EXERCISE REQUIREMENTS: Every line of the listing below should come back exactly as written, with no images.

PROVIDED MATERIAL:
───

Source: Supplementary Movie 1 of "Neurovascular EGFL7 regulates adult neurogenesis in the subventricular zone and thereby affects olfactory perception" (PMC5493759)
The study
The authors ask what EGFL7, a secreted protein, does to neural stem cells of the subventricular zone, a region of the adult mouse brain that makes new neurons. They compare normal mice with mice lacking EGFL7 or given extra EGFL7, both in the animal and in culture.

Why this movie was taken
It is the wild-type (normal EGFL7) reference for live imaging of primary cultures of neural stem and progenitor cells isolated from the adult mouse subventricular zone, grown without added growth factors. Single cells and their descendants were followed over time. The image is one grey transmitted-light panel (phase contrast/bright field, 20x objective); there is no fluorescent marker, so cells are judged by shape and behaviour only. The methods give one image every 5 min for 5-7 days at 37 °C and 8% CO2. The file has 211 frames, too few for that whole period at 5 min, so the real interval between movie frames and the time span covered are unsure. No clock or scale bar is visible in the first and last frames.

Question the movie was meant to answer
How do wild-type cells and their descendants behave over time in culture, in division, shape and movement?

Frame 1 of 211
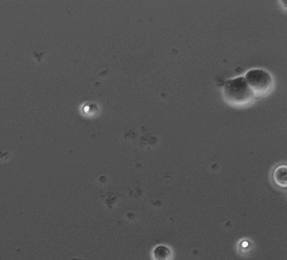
Neural stem and progenitor cells from the adult mouse subventricular zone have been separated from their niche and are at low density, so each cell's descendants can be followed. In the brain, slow-dividing, astrocyte-like stem cells produce fast-dividing transit-amplifying progenitors, which produce migrating neuroblasts. Earlier culture work showed that adherent subventricular zone cells can run this sequence without added growth factors, driven by cell-intrinsic programmes and signals from neighbours. One such signal is Notch, which helps hold stem cells in reserve and which secreted EGFL7 is known to modulate in other studies. These wild-type cells make normal EGFL7, so their divisions, shapes and movements set the baseline for cells lacking it.

The culture now looks unspread. The few sizeable cells are round and bright-edged in phase contrast, as expected of thick, loosely attached cells, and none carries a clear long process. Two large cells press together along a shared boundary; they may be sisters from a recent division or cells that stuck together, and one frame cannot decide. The smaller bodies with a very bright, condensed spot are probably dying cells, and the faint granules remnants of dissociation. Without a marker, no cell can yet be assigned to a lineage stage.

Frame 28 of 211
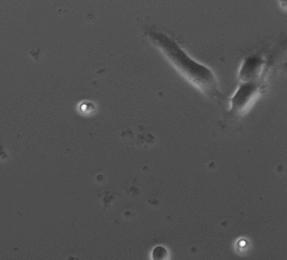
The cells have gone from loosely attached spheres to polarised, crawling cells, which requires adhesion to the substrate and rebuilding of the actin and microtubule cytoskeleton. The larger cell of the pair flattens first, loses its bright rim and fans out a thin sheet. It then pushes a process away from its neighbours, draws in the sheet and becomes a thick spindle with a tapered rear, probably by protruding at the front while myosin contracts the back. Its smaller partner stays compact for longer, so the two differ in timing, though that does not show different fates.

A third cell now lies beside the partner, and it was probably born here. A process first reaches from the partner toward the edge of the field. The partner then becomes a smooth, bright-rimmed sphere for one frame, as in mitosis, and in the next frame two compact bodies lie in line along the path of that process. The larger cell also rounds in that frame, so which one divided is not certain, and a cell sliding in along the process is not excluded. The new cell stretches past the partner and shortens again. The spindle shape alone does not make the first cell a neuroblast, since stem cells and progenitors also elongate. The bright-spotted bodies remain inert, supporting the view that they are dying or dead.

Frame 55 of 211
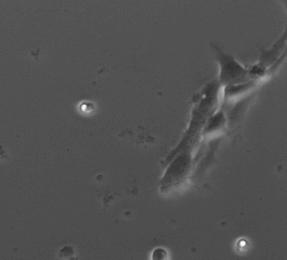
The cells now migrate as a contact-linked group instead of dispersing. The spindle cell reverses its polarity: it sends a new process toward its neighbours, drags its body along and draws in the end that had pointed away. It then turns and slides alongside them, and the cells line up in a loose, overlapping chain. One body pushes out ahead of the group, then falls partly back, so the movement is exploratory rather than steadily directed. Adhesion molecules probably hold them together while actin protrusions and myosin pulling keep rearranging the contacts. Such contact also permits Notch signalling, though nothing here reports it.

The group has grown from three cells to about five, probably in part by division. Near the end, a compact cell in mid-chain becomes smooth and bright-rimmed, and one frame later two bodies lie end to end where it was, as expected of daughters. Earlier, a flat cell separates from the spindle's upper end without any rounding, which overlap would explain equally well, and cells reaching in from the field edge may add others. Chain-like order resembles migrating neuroblasts, yet these broad, shape-shifting bodies do not establish that identity.

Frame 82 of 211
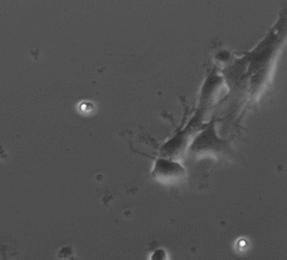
A cell at the lower end of the chain divides, the clearest division so far. It is spread and bright-edged in one frame; in the next, two equal, strongly haloed spheres touch in its place, as new daughters look while mitotic cortical tension still keeps them round. One frame later both have spread again, so the whole sequence is over within about two frames. One daughter becomes a broad, concave-edged fan that almost breaks away, while the other stays in the chain as a triangular cell. Within a few frames the fan pulls in, becomes compact and sits against its neighbours, so protrusion and cell-cell adhesion probably compete, with adhesion winning this time.

Fine, branching threads now fringe several cells. Those left along vacated paths are probably retraction fibres, while others may be exploratory filopodia; neither amounts to neuronal processes.

I count about six cells, and this division accounts for one of them. The small, dark, granular body at the chain's upper end stays compact and shifts with its neighbours. It is more likely carried debris or a dying cell than a mitotic one, which should round up bright-edged.

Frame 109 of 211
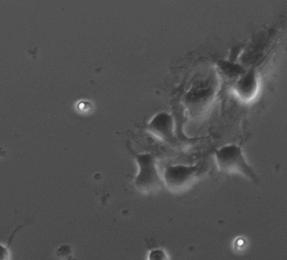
The chain is opening into a looser network and the group has grown to about eight cells, mainly, it seems, by division. The broad cell at the lower end and its triangular neighbour, the two daughters of the earlier division, each give way to two smaller bodies in the same one-frame step, about 22 frames after they were born. Sisters that start the cell cycle together are expected to divide at about the same time. Their rounding falls between frames, so a cell sliding out from beneath is not fully excluded. Entry also occurs: a rounded cell with a thin process has appeared at a distant edge of the field.

The compact cells first crowd together, then move apart around a central gap, leaving fine threads where they had touched. Adhesion is probably yielding to protrusion and traction, though none leaves for open substrate.

Cell shapes now diverge. One cell flattens into a wide, thin sheet around a granular centre, while its neighbours stay thick, small and short-processed. In other subventricular cultures, flat cells are often astroglia-like and compact ones progenitors, but shape alone cannot assign fate here.

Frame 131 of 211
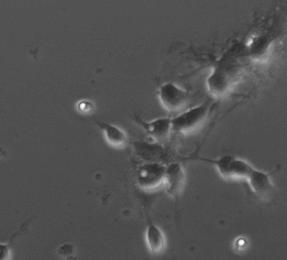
The culture is amplifying: the group goes from about eight cells to roughly a dozen as several cells divide within a few frames, while the cells become smaller and more process-bearing, as expected of transit-amplifying progenitors. An upper cell draws in its process and becomes a smooth, bright-rimmed sphere, and one frame later two slender bodies take its place. Just before, the broad flat cell loses its sheet, thickens and is replaced by two bodies inside its outline. Its astroglia-like shape was therefore a passing state; stem cells in such cultures are known to grow before dividing (PMC4779908). At the side, the triangular cell and a slender newcomer become a bright-rimmed dumbbell, then three bodies, so one of them probably divided. Two small bright spheres also appear briefly in the lower group, from division or perhaps blebbing. Cleavage itself is never caught.

Contact also brings in a cell. A member of the group reaches a long process down to the round cell that has sat at the lower field edge since the start. That link is lost, and the edge cell then sends its own process, elongates and moves toward the group. Meanwhile a small tapered cell leaves on the other side, process first, as neuroblasts move, without proving that fate.

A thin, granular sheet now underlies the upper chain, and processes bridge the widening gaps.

───

COMPLETED EXERCISE:
Source: Supplementary Movie 1 of "Neurovascular EGFL7 regulates adult neurogenesis in the subventricular zone and thereby affects olfactory perception" (PMC5493759)
The study
The authors ask what EGFL7, a secreted protein, does to neural stem cells of the subventricular zone, a region of the adult mouse brain that makes new neurons. They compare normal mice with mice lacking EGFL7 or given extra EGFL7, both in the animal and in culture.

Why this movie was taken
It is the wild-type (normal EGFL7) reference for live imaging of primary cultures of neural stem and progenitor cells isolated from the adult mouse subventricular zone, grown without added growth factors. Single cells and their descendants were followed over time. The image is one grey transmitted-light panel (phase contrast/bright field, 20x objective); there is no fluorescent marker, so cells are judged by shape and behaviour only. The methods give one image every 5 min for 5-7 days at 37 °C and 8% CO2. The file has 211 frames, too few for that whole period at 5 min, so the real interval between movie frames and the time span covered are unsure. No clock or scale bar is visible in the first and last frames.

Question the movie was meant to answer
How do wild-type cells and their descendants behave over time in culture, in division, shape and movement?

Frame 1 of 211
Neural stem and progenitor cells from the adult mouse subventricular zone have been separated from their niche and are at low density, so each cell's descendants can be followed. In the brain, slow-dividing, astrocyte-like stem cells produce fast-dividing transit-amplifying progenitors, which produce migrating neuroblasts. Earlier culture work showed that adherent subventricular zone cells can run this sequence without added growth factors, driven by cell-intrinsic programmes and signals from neighbours. One such signal is Notch, which helps hold stem cells in reserve and which secreted EGFL7 is known to modulate in other studies. These wild-type cells make normal EGFL7, so their divisions, shapes and movements set the baseline for cells lacking it.

The culture now looks unspread. The few sizeable cells are round and bright-edged in phase contrast, as expected of thick, loosely attached cells, and none carries a clear long process. Two large cells press together along a shared boundary; they may be sisters from a recent division or cells that stuck together, and one frame cannot decide. The smaller bodies with a very bright, condensed spot are probably dying cells, and the faint granules remnants of dissociation. Without a marker, no cell can yet be assigned to a lineage stage.

Frame 28 of 211
The cells have gone from loosely attached spheres to polarised, crawling cells, which requires adhesion to the substrate and rebuilding of the actin and microtubule cytoskeleton. The larger cell of the pair flattens first, loses its bright rim and fans out a thin sheet. It then pushes a process away from its neighbours, draws in the sheet and becomes a thick spindle with a tapered rear, probably by protruding at the front while myosin contracts the back. Its smaller partner stays compact for longer, so the two differ in timing, though that does not show different fates.

A third cell now lies beside the partner, and it was probably born here. A process first reaches from the partner toward the edge of the field. The partner then becomes a smooth, bright-rimmed sphere for one frame, as in mitosis, and in the next frame two compact bodies lie in line along the path of that process. The larger cell also rounds in that frame, so which one divided is not certain, and a cell sliding in along the process is not excluded. The new cell stretches past the partner and shortens again. The spindle shape alone does not make the first cell a neuroblast, since stem cells and progenitors also elongate. The bright-spotted bodies remain inert, supporting the view that they are dying or dead.

Frame 55 of 211
The cells now migrate as a contact-linked group instead of dispersing. The spindle cell reverses its polarity: it sends a new process toward its neighbours, drags its body along and draws in the end that had pointed away. It then turns and slides alongside them, and the cells line up in a loose, overlapping chain. One body pushes out ahead of the group, then falls partly back, so the movement is exploratory rather than steadily directed. Adhesion molecules probably hold them together while actin protrusions and myosin pulling keep rearranging the contacts. Such contact also permits Notch signalling, though nothing here reports it.

The group has grown from three cells to about five, probably in part by division. Near the end, a compact cell in mid-chain becomes smooth and bright-rimmed, and one frame later two bodies lie end to end where it was, as expected of daughters. Earlier, a flat cell separates from the spindle's upper end without any rounding, which overlap would explain equally well, and cells reaching in from the field edge may add others. Chain-like order resembles migrating neuroblasts, yet these broad, shape-shifting bodies do not establish that identity.

Frame 82 of 211
A cell at the lower end of the chain divides, the clearest division so far. It is spread and bright-edged in one frame; in the next, two equal, strongly haloed spheres touch in its place, as new daughters look while mitotic cortical tension still keeps them round. One frame later both have spread again, so the whole sequence is over within about two frames. One daughter becomes a broad, concave-edged fan that almost breaks away, while the other stays in the chain as a triangular cell. Within a few frames the fan pulls in, becomes compact and sits against its neighbours, so protrusion and cell-cell adhesion probably compete, with adhesion winning this time.

Fine, branching threads now fringe several cells. Those left along vacated paths are probably retraction fibres, while others may be exploratory filopodia; neither amounts to neuronal processes.

I count about six cells, and this division accounts for one of them. The small, dark, granular body at the chain's upper end stays compact and shifts with its neighbours. It is more likely carried debris or a dying cell than a mitotic one, which should round up bright-edged.

Frame 109 of 211
The chain is opening into a looser network and the group has grown to about eight cells, mainly, it seems, by division. The broad cell at the lower end and its triangular neighbour, the two daughters of the earlier division, each give way to two smaller bodies in the same one-frame step, about 22 frames after they were born. Sisters that start the cell cycle together are expected to divide at about the same time. Their rounding falls between frames, so a cell sliding out from beneath is not fully excluded. Entry also occurs: a rounded cell with a thin process has appeared at a distant edge of the field.

The compact cells first crowd together, then move apart around a central gap, leaving fine threads where they had touched. Adhesion is probably yielding to protrusion and traction, though none leaves for open substrate.

Cell shapes now diverge. One cell flattens into a wide, thin sheet around a granular centre, while its neighbours stay thick, small and short-processed. In other subventricular cultures, flat cells are often astroglia-like and compact ones progenitors, but shape alone cannot assign fate here.

Frame 131 of 211
The culture is amplifying: the group goes from about eight cells to roughly a dozen as several cells divide within a few frames, while the cells become smaller and more process-bearing, as expected of transit-amplifying progenitors. An upper cell draws in its process and becomes a smooth, bright-rimmed sphere, and one frame later two slender bodies take its place. Just before, the broad flat cell loses its sheet, thickens and is replaced by two bodies inside its outline. Its astroglia-like shape was therefore a passing state; stem cells in such cultures are known to grow before dividing (PMC4779908). At the side, the triangular cell and a slender newcomer become a bright-rimmed dumbbell, then three bodies, so one of them probably divided. Two small bright spheres also appear briefly in the lower group, from division or perhaps blebbing. Cleavage itself is never caught.

Contact also brings in a cell. A member of the group reaches a long process down to the round cell that has sat at the lower field edge since the start. That link is lost, and the edge cell then sends its own process, elongates and moves toward the group. Meanwhile a small tapered cell leaves on the other side, process first, as neuroblasts move, without proving that fate.

A thin, granular sheet now underlies the upper chain, and processes bridge the widening gaps.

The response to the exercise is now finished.